Pharmacological characterization of endothelin receptors in the rabbit iris sphincter muscle: suggestion for the presence of atypical receptors.

Abstract

Pharmacological profiles of endothelin (ET) receptors in the isolated rabbit iris sphincter were characterized. ET isopeptides caused dose-dependent contraction of the preparation. The respective EC50 values for ET-1, ET-2 and ET-3 were 39.4, 58.0 and 84.3 nM, so that ET-1 was twice as potent as ET-3. Sarafotoxin (SRTX) -b, an ET(A)/ET(B) non-selective agonist, caused very potent contraction with an EC50 of 1.13 nM. However, selective ET(B) receptor agonists SRTX-c and IRL 1620 showed no contractile activity up to 1 microM. BQ-123, a selective ET(A) receptor antagonist, shifted the dose-response curves of ET isopeptides to the right.
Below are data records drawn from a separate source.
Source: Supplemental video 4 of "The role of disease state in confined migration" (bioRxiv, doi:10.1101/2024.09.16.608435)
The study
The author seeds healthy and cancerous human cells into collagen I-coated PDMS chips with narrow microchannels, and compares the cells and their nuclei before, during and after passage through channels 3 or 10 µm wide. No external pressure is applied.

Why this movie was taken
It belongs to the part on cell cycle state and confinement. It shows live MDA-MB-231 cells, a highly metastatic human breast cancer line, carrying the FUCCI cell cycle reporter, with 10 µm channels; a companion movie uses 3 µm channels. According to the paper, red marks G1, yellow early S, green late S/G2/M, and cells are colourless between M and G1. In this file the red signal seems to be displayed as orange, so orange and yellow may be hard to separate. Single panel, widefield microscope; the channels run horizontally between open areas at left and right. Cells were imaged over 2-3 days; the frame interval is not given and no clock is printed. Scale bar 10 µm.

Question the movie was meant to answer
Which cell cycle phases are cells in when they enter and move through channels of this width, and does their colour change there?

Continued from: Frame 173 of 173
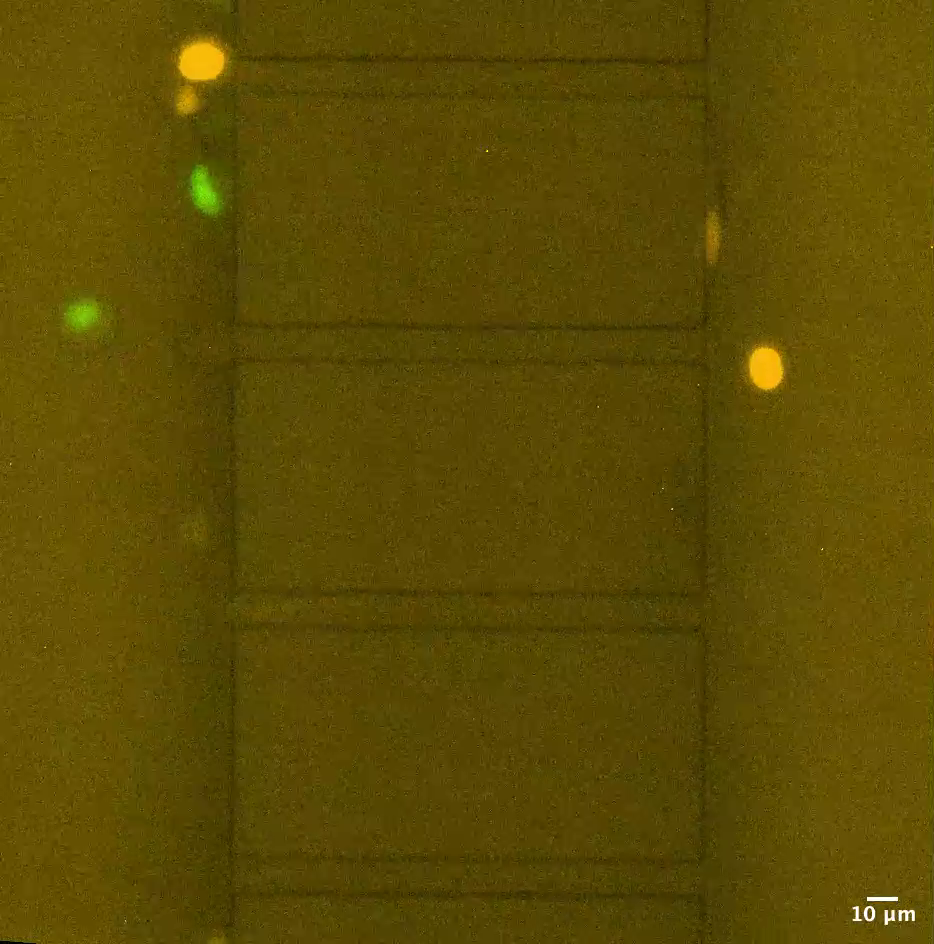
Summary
MDA-MB-231 cells crawl through collagen-coated 10 µm channels without applied pressure, probably by adhesion and actomyosin contraction. The FUCCI reporters follow the cycle through timed destruction of Cdt1 and Geminin fragments. Cells repeatedly follow outer walls to channel mouths, hesitate or reverse there, and often run quickly inside. An S/G2/M cell leaves one channel by frame 7, enters the next by frame 24 and exits by frame 41. A double-positive cell (apparent G1/S or early S) probes the channel already holding a double-positive pair at frame 10 and retreats by frame 14. It then follows the wall to the next channel, the middle one, enters between frames 26 and 41, and emerges between frames 86 and 113. It becomes almost purely Geminin-positive by frame 159. G1 cells enter from about frame 24 and all leave by frame 173. A double-positive cell with two nuclei barely migrates, loses nuclear confinement of reporter from about frame 78, fades and is gone at frame 97, probably by lysis. If frames span 2-3 days evenly, each is roughly 17-25 min.

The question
Partly answered. Cells enter and cross in G1 (frames 24-173), apparent early S (26-113) and S/G2/M (7-41, 113-159), so none of these phases is required at 10 µm. G1 and S/G2/M cells show no switch inside. The double-positive cells do change, gradually. Judged at the unsaturated rims of their nuclei, against G1 cells whose reporter ratio stays constant, the binucleate cell shifts from Cdt1-dominated toward Geminin inside its channel in frames 1-26. The other double-positive cell makes a similar shift before entry, moves further inside, and clearly loses Cdt1 after exit by frames 136-159. Progression is therefore compatible with 10 µm confinement and is not triggered by entry or exit in any obvious way. Rims give only approximate ratios. There are few cells, no unconfined rate comparison, and saturated nuclei that blur G1 from early S. Reporter-negative cells would be invisible. Phase preference and any effect of confinement on timing therefore remain open.

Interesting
1. The cell with paired nuclei keeps both reporters for about 80 frames, roughly a day if evenly timed, then probably dies; in other FUCCI-MDA-MB-231 cells the overlap lasts about 2 h (PMC5997297). This could reflect stalled S phase, perhaps after failed cytokinesis, or faulty Cdt1-reporter degradation. The other double-positive cell also keeps both reporters very long, yet loses Cdt1 in the end, so slow reporter clearance, or a saturated display that hides it, may contribute. Binucleation is likely, arrest uncertain. Membrane and DNA dyes, EdU, γH2AX and a death marker would test it, with unconfined binucleate cells as controls.

2. Nuclei pass one another in one channel: probably in frames 26-41, and more clearly in frames 113-136, when G1 and S/G2/M nuclei lie side by side and swap order. Cells may deform enough to share the lumen, so a neighbour need not block passage. I am confident about the second case. Confocal stacks with membrane and lamin markers, in channels of varied height, would show how.

3. Cells linger at mouths yet move fast inside, and even slim nuclei hesitate (frames 159-173). Repolarisation at corners may limit passage more than nuclear squeezing. Confidence is moderate. Rounded or flared mouths, with actin and myosin reporters, would test this.

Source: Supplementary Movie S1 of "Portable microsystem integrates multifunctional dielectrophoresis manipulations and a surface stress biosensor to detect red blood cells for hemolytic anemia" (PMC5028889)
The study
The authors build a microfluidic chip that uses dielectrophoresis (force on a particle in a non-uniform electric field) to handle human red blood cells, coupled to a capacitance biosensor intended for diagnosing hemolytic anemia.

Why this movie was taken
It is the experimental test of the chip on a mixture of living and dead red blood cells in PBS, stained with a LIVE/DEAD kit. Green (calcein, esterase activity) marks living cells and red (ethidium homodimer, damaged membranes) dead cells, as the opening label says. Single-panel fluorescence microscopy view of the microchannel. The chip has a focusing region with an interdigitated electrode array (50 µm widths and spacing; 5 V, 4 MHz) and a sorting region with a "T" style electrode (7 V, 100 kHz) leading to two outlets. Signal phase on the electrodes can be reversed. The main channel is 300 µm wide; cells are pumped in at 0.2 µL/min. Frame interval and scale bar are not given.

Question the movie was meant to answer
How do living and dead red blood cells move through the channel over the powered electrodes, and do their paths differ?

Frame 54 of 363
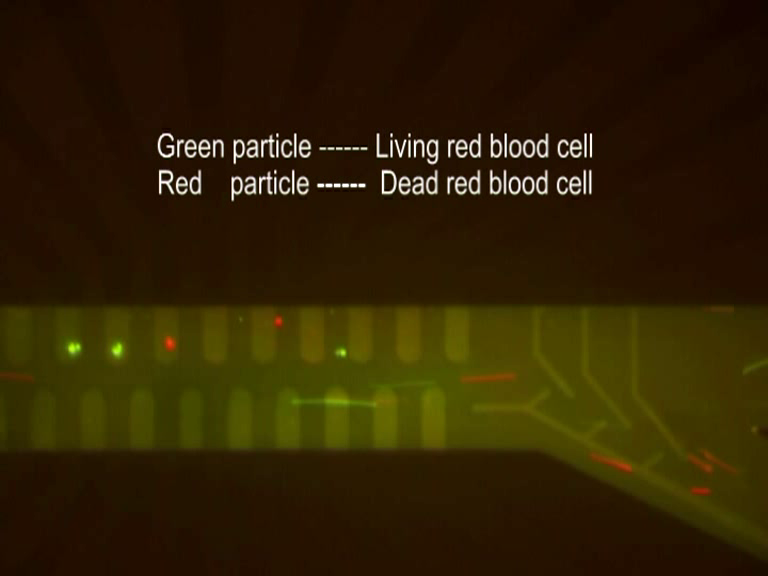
Human red blood cells, living and dead, are being carried in PBS past electrodes that should push them according to their electrical properties. A living red cell is a conductive, haemoglobin-filled cytoplasm inside a thin insulating membrane, and its esterases trap calcein. In a dead cell the membrane leaks, so ethidium homodimer enters; mature red cells lack a nucleus, so it probably binds residual RNA or other contents. At 100 kHz in salty PBS, an intact membrane should exclude current and drive the cell away from strong field, whereas a leaky cell, its interior nearer the medium, should feel less force. The test is whether focusing at 4 MHz gathers both types into one stream and the sorting electrode then separates them.

Cells are already in transit: calcein- and ethidium-labelled cells blur into streaks, drawn out by flow during the exposure. Most run between the opposing electrode tips, but the brightest living cell passes over the tips of the lower row, so focusing is not tight. A few of both types are compact spots among the electrodes along one wall, so they are slow or perhaps stuck. Beyond the array, several dead cells travel along the angled electrode toward the lower outlet, while one living cell lies farther downstream, away from them. That hints at divergence, but one frame cannot establish sorting or show that the field is on.

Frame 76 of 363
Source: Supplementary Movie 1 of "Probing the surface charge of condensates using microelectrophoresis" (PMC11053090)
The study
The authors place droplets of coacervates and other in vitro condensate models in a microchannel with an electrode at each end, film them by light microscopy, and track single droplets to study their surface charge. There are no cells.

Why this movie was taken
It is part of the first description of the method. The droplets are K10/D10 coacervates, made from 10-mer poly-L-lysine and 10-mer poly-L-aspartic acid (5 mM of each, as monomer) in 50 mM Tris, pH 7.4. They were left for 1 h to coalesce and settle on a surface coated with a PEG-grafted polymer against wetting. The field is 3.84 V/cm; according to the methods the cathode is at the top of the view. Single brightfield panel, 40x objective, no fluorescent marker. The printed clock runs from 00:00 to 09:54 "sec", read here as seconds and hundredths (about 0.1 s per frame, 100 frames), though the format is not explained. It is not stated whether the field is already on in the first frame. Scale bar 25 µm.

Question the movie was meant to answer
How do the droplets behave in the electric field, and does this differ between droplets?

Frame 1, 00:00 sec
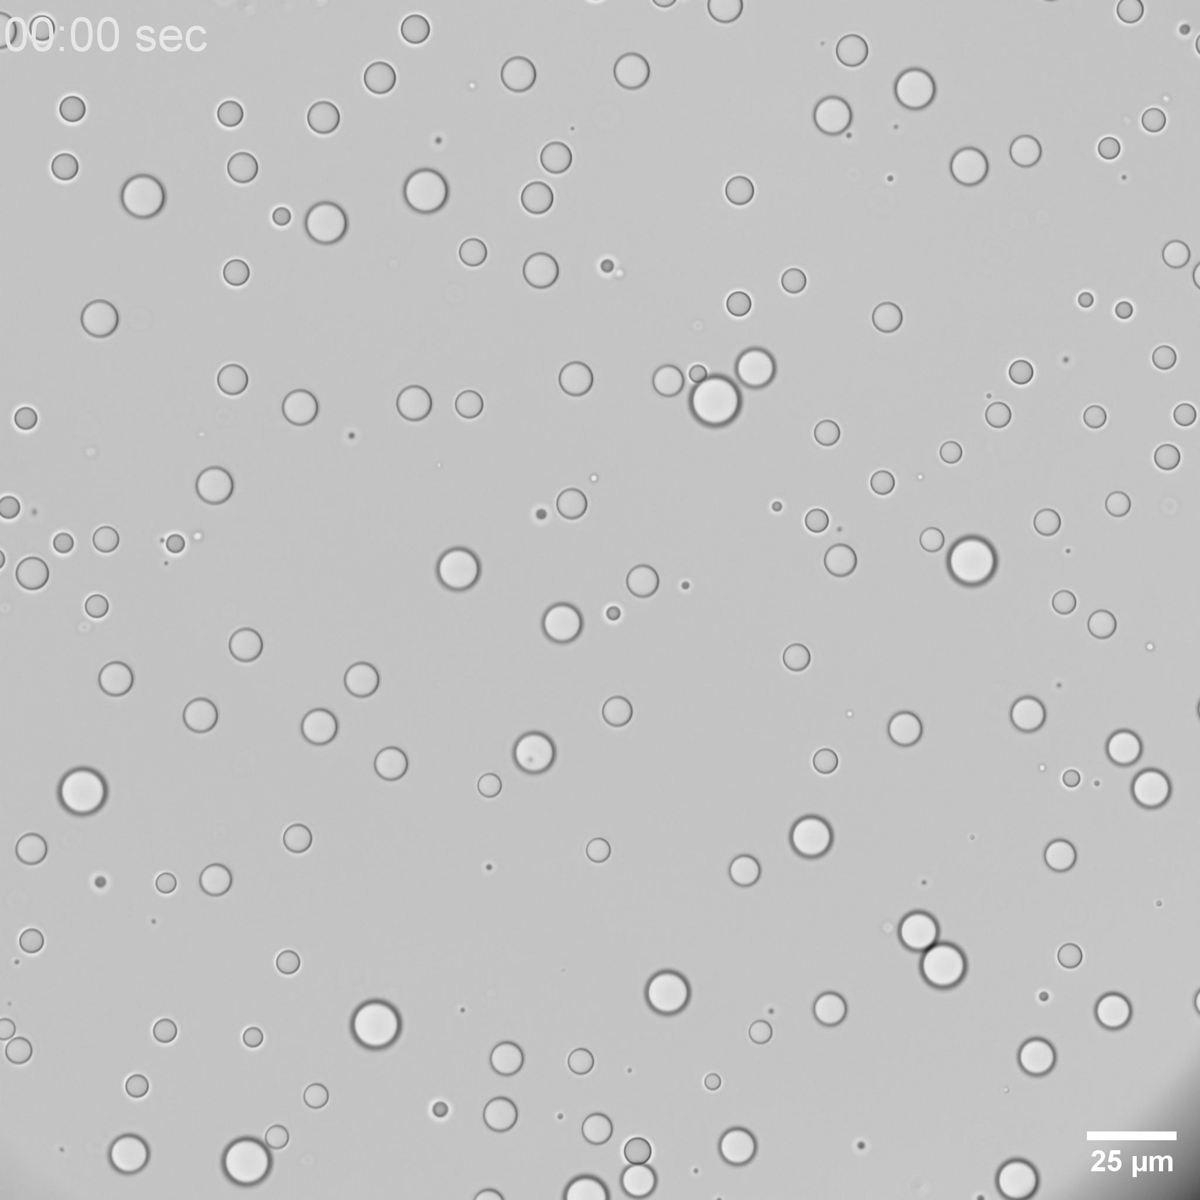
The droplets are complex coacervates: K10, a polycation, and D10, a polyanion, attract each other and release counterions, separating into a peptide-rich liquid within a dilute phase. The two are mixed at equal monomer concentration, so the bulk charge should nearly balance, but the interface can still carry a small excess of one peptide or bound ions, screened by a cloud of counterions. A field pulls on that charged interface against viscous drag, so drift toward the cathode, at the top, would suggest net positive surface charge, and drift toward the anode net negative. Flow of the buffer along charged walls, and drag near the floor, could add to or oppose that motion.

The population now looks well dispersed and liquid-like, its contrast coming from refractive index. Droplets range from specks to about 13 µm across and have round outlines, as surface tension dictates. The lack of flattened or spread patches fits a PEG coating that resists wetting, though a top view cannot show contact angle. A few neighbours touch or overlap in projection without having merged; they may lie at different heights, or a thin buffer film or surface repulsion may be delaying fusion. A single frame cannot show whether anything is moving or the field is on.

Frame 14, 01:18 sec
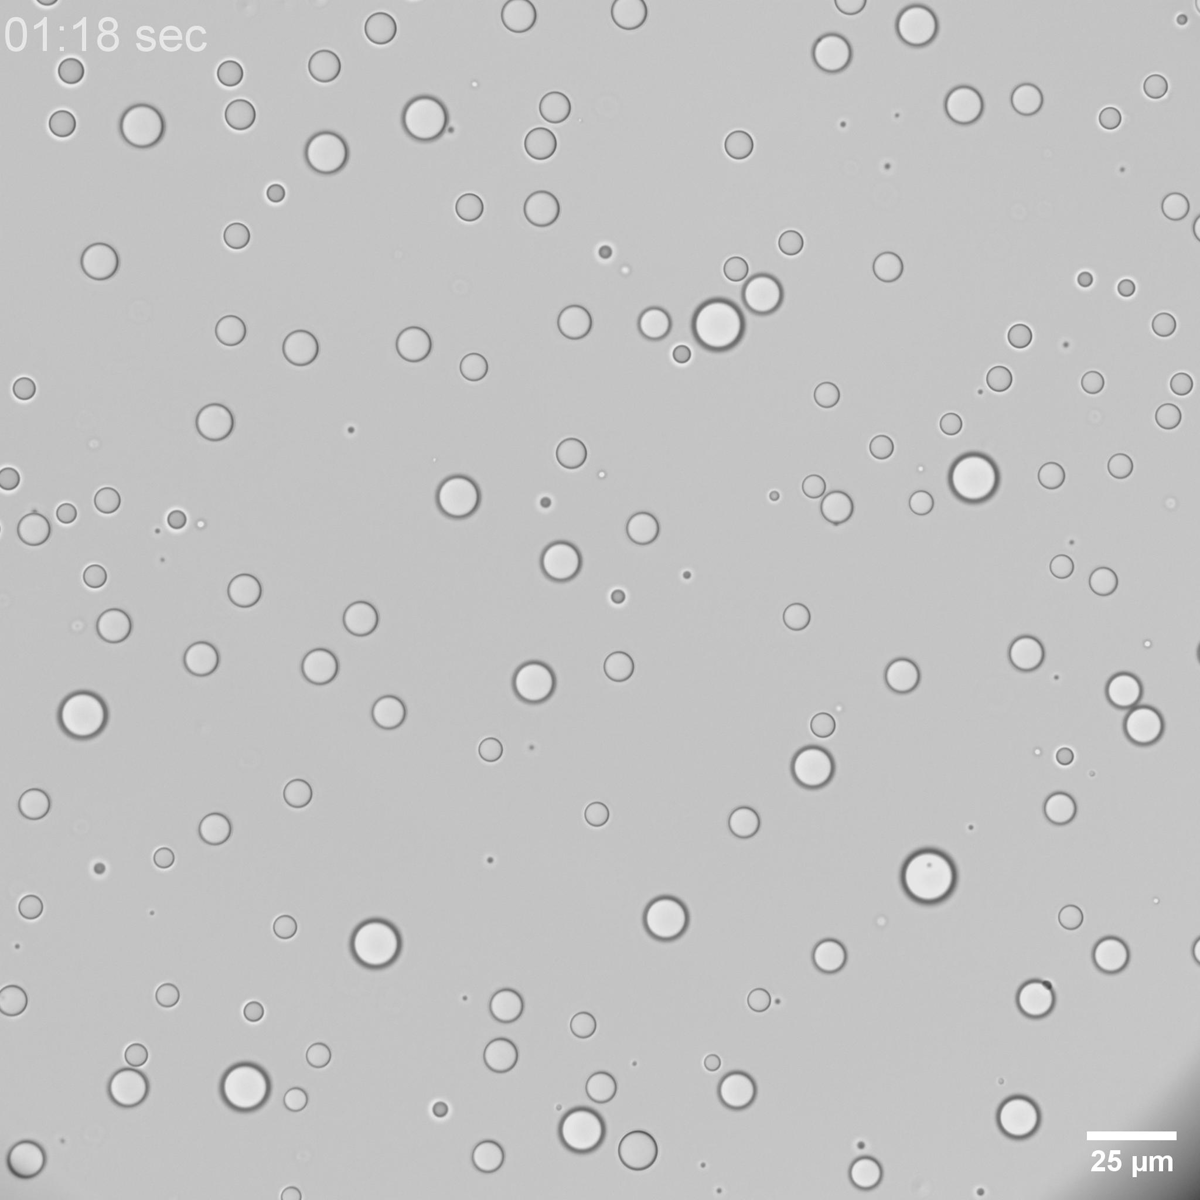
The droplets migrate electrophoretically toward the cathode, consistent with a net positive surface charge. Their pace is nearly steady from the first frames, so the field was probably already on. The clock rolls over at 60, making this interval 1.3 s, which the Brownian jitter of the specks supports. Migration depends strongly on size: the largest droplets cover about 22 µm (roughly 17 µm/s), droplets about 7 µm across about 11 µm, and specks only 2–4 µm. A uniform buffer flow would carry all sizes equally, and thin-double-layer theory for rigid spheres of equal zeta potential also predicts equal speeds. A fluid interface may matter, but its effect depends on how the charge is held: theory makes conducting drops faster than solid ones, and drops with adsorbed ions slower (PMC12734462). Height in the channel and floor drag may contribute.

Unequal speeds also drive encounters. A large droplet overtakes a small neighbour, which shifts aside without fusing. The touching pair noted earlier stays distinct until 01:06, then is one round droplet by 01:12, its size matching the combined volume: slow film drainage, then rapid relaxation by surface tension. Near the anode-side edge, a mobile droplet runs into a smaller one that is already stationary, and they fuse by 00:12. The product settles at the stationary partner's site and stays there, so it is probably pinned to the floor and the coating does not prevent all adhesion.

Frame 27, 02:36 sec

The pA2 value for ET-1 was 5.52 with a slope of 1.06, which is not different from unity, and the pK(B) value for ET-2 was 5.06. Interestingly, very low doses of BQ-123 antagonized responses to ET-3 and SRTX-b, with a Schild plot slope of approximately 0.7 which is significantly different from unity, suggesting receptor heterogeneity. The abscissal intercepts of the Schild plots were -9.29 for ET-3 and -8.53 for SRTX-b. FR 139317, another ET(A) receptor antagonist, also preferentially antagonized responses to ET-3. RES-701-1, a selective ET(B) receptor antagonist, did not shift dose-response curves for ET-1 and ET-3. These results suggest that ET receptors in the rabbit iris sphincter muscle cannot be classified into the ET(A), ET(B) or ET(C) receptor subtypes, so far established. When compared to the established receptor subtypes, ET receptors in this preparation were quite different from the ET(B) receptor, but apparently showed a pharmacological profile most similar to the ET(A) receptor, suggesting the presence of heterogeneous and atypical ET(A) receptors.